Это огромная армия. Ни один средневековый английский король не мог позволить себе войска и в 10 раз меньшего. Эта армия стала бездонной дырой для римской экономики. Население Британии составляло менее 5 % населения всей империи, и при этом десятая часть имперской военной мощи тратилась на то, чтобы удержать остров. Большая часть занималась не защитой северного вала, а подавлением волнений на оккупированной территории[88].
Страбон сомневался, что финансовые выгоды от оккупации Британии перевешивали затраты, и это при том, что он рассчитывал тратиться на один легион, а не на три. Помимо платы солдатам и расходов на экипировку, армия нуждалась в огромном количестве продуктов, особенно пшеницы, которую десятилетиями приходилось ввозить в страну, поскольку издавна главным британским зерновым продуктом был ячмень (из него готовили сусло для пива и кашу, но римляне считали ячмень кормом для скота). Армии, кроме того, было нужно очень много животных. Подсчитано, что ежегодно оккупационным силам только в Северной Британии было необходимо 10 000 лошадей и 4000 мулов, плюс фураж, а также 12 000 телят на кожу для палаток и 2000 животных для жертвоприношений[89].

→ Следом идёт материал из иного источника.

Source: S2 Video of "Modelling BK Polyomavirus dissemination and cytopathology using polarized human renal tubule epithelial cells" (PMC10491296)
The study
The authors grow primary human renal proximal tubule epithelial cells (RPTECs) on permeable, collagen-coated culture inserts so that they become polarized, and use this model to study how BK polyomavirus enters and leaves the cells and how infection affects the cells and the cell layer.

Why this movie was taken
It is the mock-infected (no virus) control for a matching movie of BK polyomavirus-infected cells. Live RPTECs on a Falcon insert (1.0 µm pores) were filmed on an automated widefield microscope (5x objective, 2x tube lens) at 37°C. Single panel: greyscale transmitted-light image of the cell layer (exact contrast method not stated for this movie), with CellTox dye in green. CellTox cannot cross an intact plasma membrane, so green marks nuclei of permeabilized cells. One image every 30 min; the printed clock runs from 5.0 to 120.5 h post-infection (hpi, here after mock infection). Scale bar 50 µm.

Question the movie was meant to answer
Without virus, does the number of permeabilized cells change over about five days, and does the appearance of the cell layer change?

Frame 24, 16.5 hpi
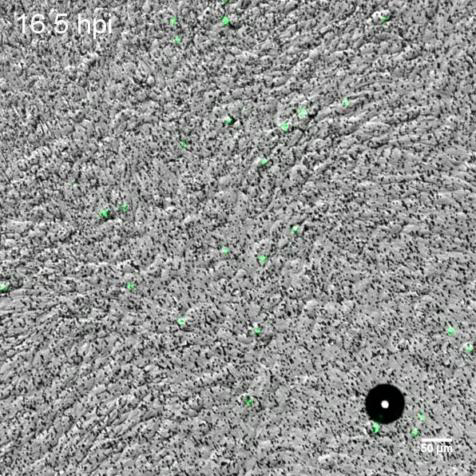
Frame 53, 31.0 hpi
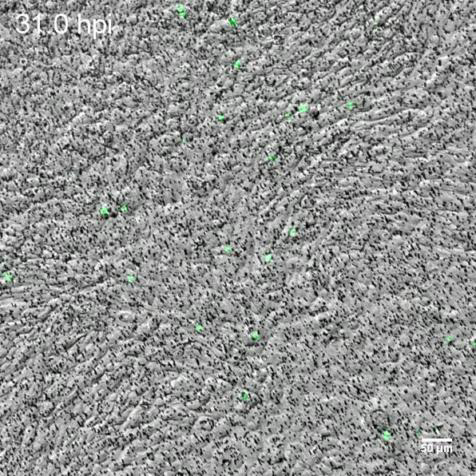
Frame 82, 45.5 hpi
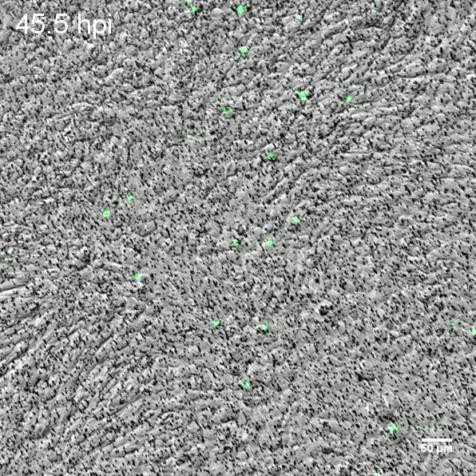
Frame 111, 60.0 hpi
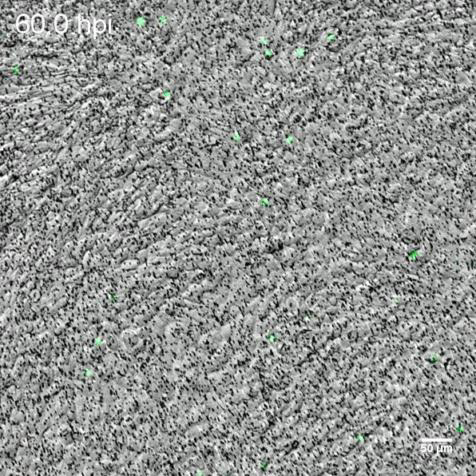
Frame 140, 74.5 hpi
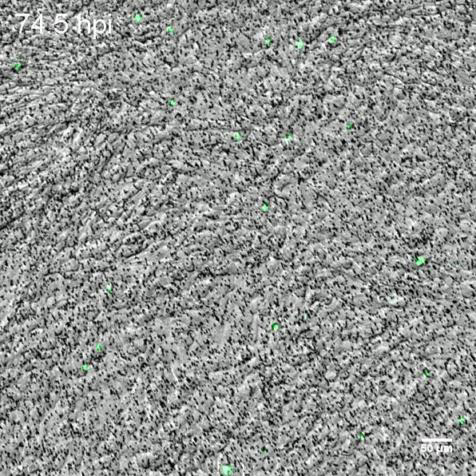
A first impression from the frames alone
A dark rounded, unlabelled body probably marks the place of a death many hours before the membrane fails. Frames: a compact dark rounded body without CellTox stands right of centre at about 38-47.5 hpi and is still traceable at 51.0 hpi. When its position is carried through the insert shift using nearby corpses as landmarks, it falls within roughly a cell width of the nucleus that becomes labelled at about 60.5 hpi. The notes treat that nucleus as an isolated new death with no precursor. Inference: the cell may have rounded or bulged while its membrane stayed intact for 10-20 h before failing. The notes describe a similar but shorter sequence (dark body from 46.5, label at 50.5 hpi). Known: apoptotic or extruding epithelial cells can round up before secondary membrane rupture. The body is not clearly followed between 54.5 and 60 hpi, and my registration is by eye.

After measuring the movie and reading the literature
Dark spot precedes one mock-cell membrane failure
In an uninfected kidney-cell layer, one of six newly dye-labelled nuclei appeared where a dark rounded spot had been seen for many hours, but whether that spot was the same cell, already dying, could not be shown.

What could not be tested comes first. Nothing here shows that the dark body and the later labelled nucleus are one unbroken cell, or that the cell was dying early. There is no caspase signal, membrane outline or height, and the compact shape is lost ten hours before the label.

The sighting itself holds. Filter pores fix the geometry, and registration is unique at both jumps of the insert. The nucleus that takes up CellTox at 60.5 hpi maps back onto the body: about 2 um away at 45.5 hpi and 9 um at 50 hpi. Dye is absent through frame 111 and enters within one 30-minute step. Dark relief remains at the site throughout. Yet its strength dips between about 50.5 and 55.5 hpi: the run before label is 30-31 h at lenient thresholds but only 4-5 h at strict ones. Random sites match it in 0.4-1.3% of cases; with six labels and a chosen example, chance is not negligible.

I therefore favour one cell bulging while sealed (about 55%), against an unrelated body over a neighbour (about 30%) or a cell that rounded, recovered and rounded again (about 13%).

It is not a rule in mock. One of six new labels has a clear body, one is ambiguous and four have none. Of three clear bodies followed, two never label, one for over 40 h by eye.

The infected movie shows the ordinary version. Of 112 isolated new labels, 13 have a dark run of at least 5 h (local controls 1.8%) and 5 of at least 10 h (0.8%) at the 95th percentile; none reaches 20 h. Mean darkness exceeds controls in the last 6-10 h. The picture sheet shows cells swelling into domes that often collapse as the nucleus labels. Some results are weaker: most events have no such run, two of the longest are static texture, relief was slightly lower at event sites 18 and 24 h before, and one sustained score gave no excess at z>3. I withdraw the claim that the mock lead is longer than every infected one.

The paper already names ballooning and lysis in S1, without a lead time. S4 Fig includes a rounded cell without CellTox among labelled ones, and S5 shows two mock detached cells, both CellTox-positive. Swelling or apoptosis before permeabilization is established, as is live extrusion before death. What remains is one possible long-lead example in uninfected cells. A membrane dye, caspase reporter and z-stacks on many wells would decide it.

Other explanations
(1) A body unrelated to the later death (debris, sealed shed cell on top, dome), with a neighbour permeabilizing under or beside it: about 30%. For: 2 of 3 clear bodies never label; 5x widefield has no z; shape changed at 50 hpi; six labels and a chosen example raise a 0.4-1.3% chance match to roughly 3-8%. Against: place match.
(2) A live cell that rounded, recovered at 50.5-55 hpi, then rounded again and died, so the true lead is only about 5 h: about 13%. For: the two strong phases. Against: some dark relief persists between. Not separable here from the main reading.
(3) Dye or imaging artefact (nucleus already permeable but unseen): about 2%. Against: other corpses are labelled in the same frames; green is at background until 111.
(4) Registration error or splice: excluded. Global defocus at 50 hpi: unlikely, sharpness 27.3-28.2 and mean about 145 throughout.

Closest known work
Nearest: PMC10491296 (source; opened): ballooning then lysis in infected RPTECs with the same dye. Left as new: only a lead time (hours, a minority of infected events) and one possible long-lead mock example.
PMC10657445 (passages opened): swelling activates NINJ1 and precedes permeabilization; apoptotic cells lose membrane integrity later. Same principle; MEFs, added triggers.
PMC12571905 (passages opened): live MDCK cells shrink for minutes, extrude alive, then die. Same order of events, different time scale, no dye lag.
PMC8720079 (passages opened): blebbing phase before dye-positive secondary necrosis in anti-Fas L929 cells.
PMC8496789 (abstract only): rounded epidermal cells can be reintegrated.
Seven relevant-topic papers from five searches were not exhaustive.

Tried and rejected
General rule that a body precedes mock deaths: rejected, 1 of 6 (4 none: two reach at most 1.9 on the darkness scale, two only 2.7; (113,297) ambiguous at 3.7 on pore texture; the first, frame 31, had only 6 pre-label frames in the score but was viewed from frame 3).
My earlier claim that the mock lead exceeds all 112 infected deaths: withdrawn. At the 90th percentile one infected run is 26.5 h (mock 31 h), and at the 97.5th and 99th the mock run (5, 4 h) is shorter than the infected maximum (13, 8 h).
Infected controls: local relief was slightly lower at future event sites than controls at -24 h (p=0.016) and -18 h (p=0.017), so sites were not identical at the start; darkness did not differ from -24 to -12 h. At label itself darkness did not differ (p=0.2) and relief was lower. Two of the three 10-h-plus runs in a check (ev27, ev87) look like a static dark spot and a fold; only ev26 is a clear swelling body.
A sustained -10 to -3 h score found no excess (z>3: 0/112 against 6/2240; z>2.5: 6/112 against 29/2240, a modest excess).
Second example (body 46.5, label 50.5 hpi): no interior new label found; unresolved. Labels at frames 96 and 99 not counted: faint drifted edge signal and scale-bar overlap. Scoring automatic, not human-blind.

На все это Рим тратил уйму денег, а единственными, кто реально получал финансовые выгоды, были, похоже, сами варвары, вернее их вожди, которые занимались поставками для этой гигантской армии[90]. Рим тут был явно в убытке. Аппиан Александрийский писал примерно в 150 г.: «Римляне захватили большую и лучшую часть Британии, но оставшаяся часть их не заботила, потому что и оккупированные земли не были для них особо прибыльными»[91]. Так почему римлян интересовал этот беспокойный остров?
Одной из причин было серебро: римляне получали большое количество серебра из Британии. В течение шести лет после вторжения в 43 г. серебряные шахты на Мендипских холмах были выведены на максимальную производительность, и к 70 г. Британия стала крупнейшим поставщиком серебра в империю. Без британского серебра римской валютой стали бы ракушки. Свинец, из которого извлекали серебро, был тоже крайне важен. Свинцовые месторождения, которые были приписаны императору и отдельным легионам, были найдены опять-таки в районе Мендип. Римляне расходовали огромное количество свинца для гончарной глазури и производства стекла. Очень много свинца они ухитрились и проглотить. Хотя римляне и знали, что свинец опасен, они продолжали пользоваться свинцовыми сосудами для приготовления сиропа, которым подслащивали вино, и прочей посудой из свинца — для сладостей и соусов. Оказалось, что римляне извели так много свинца, что это стало причиной обширного загрязнения окружающей среды. Образцы из ледяной шапки Гренландии, из болот и озер Швеции, Швейцарии и Испании показывают огромный уровень загрязнения свинцом в римский период[92].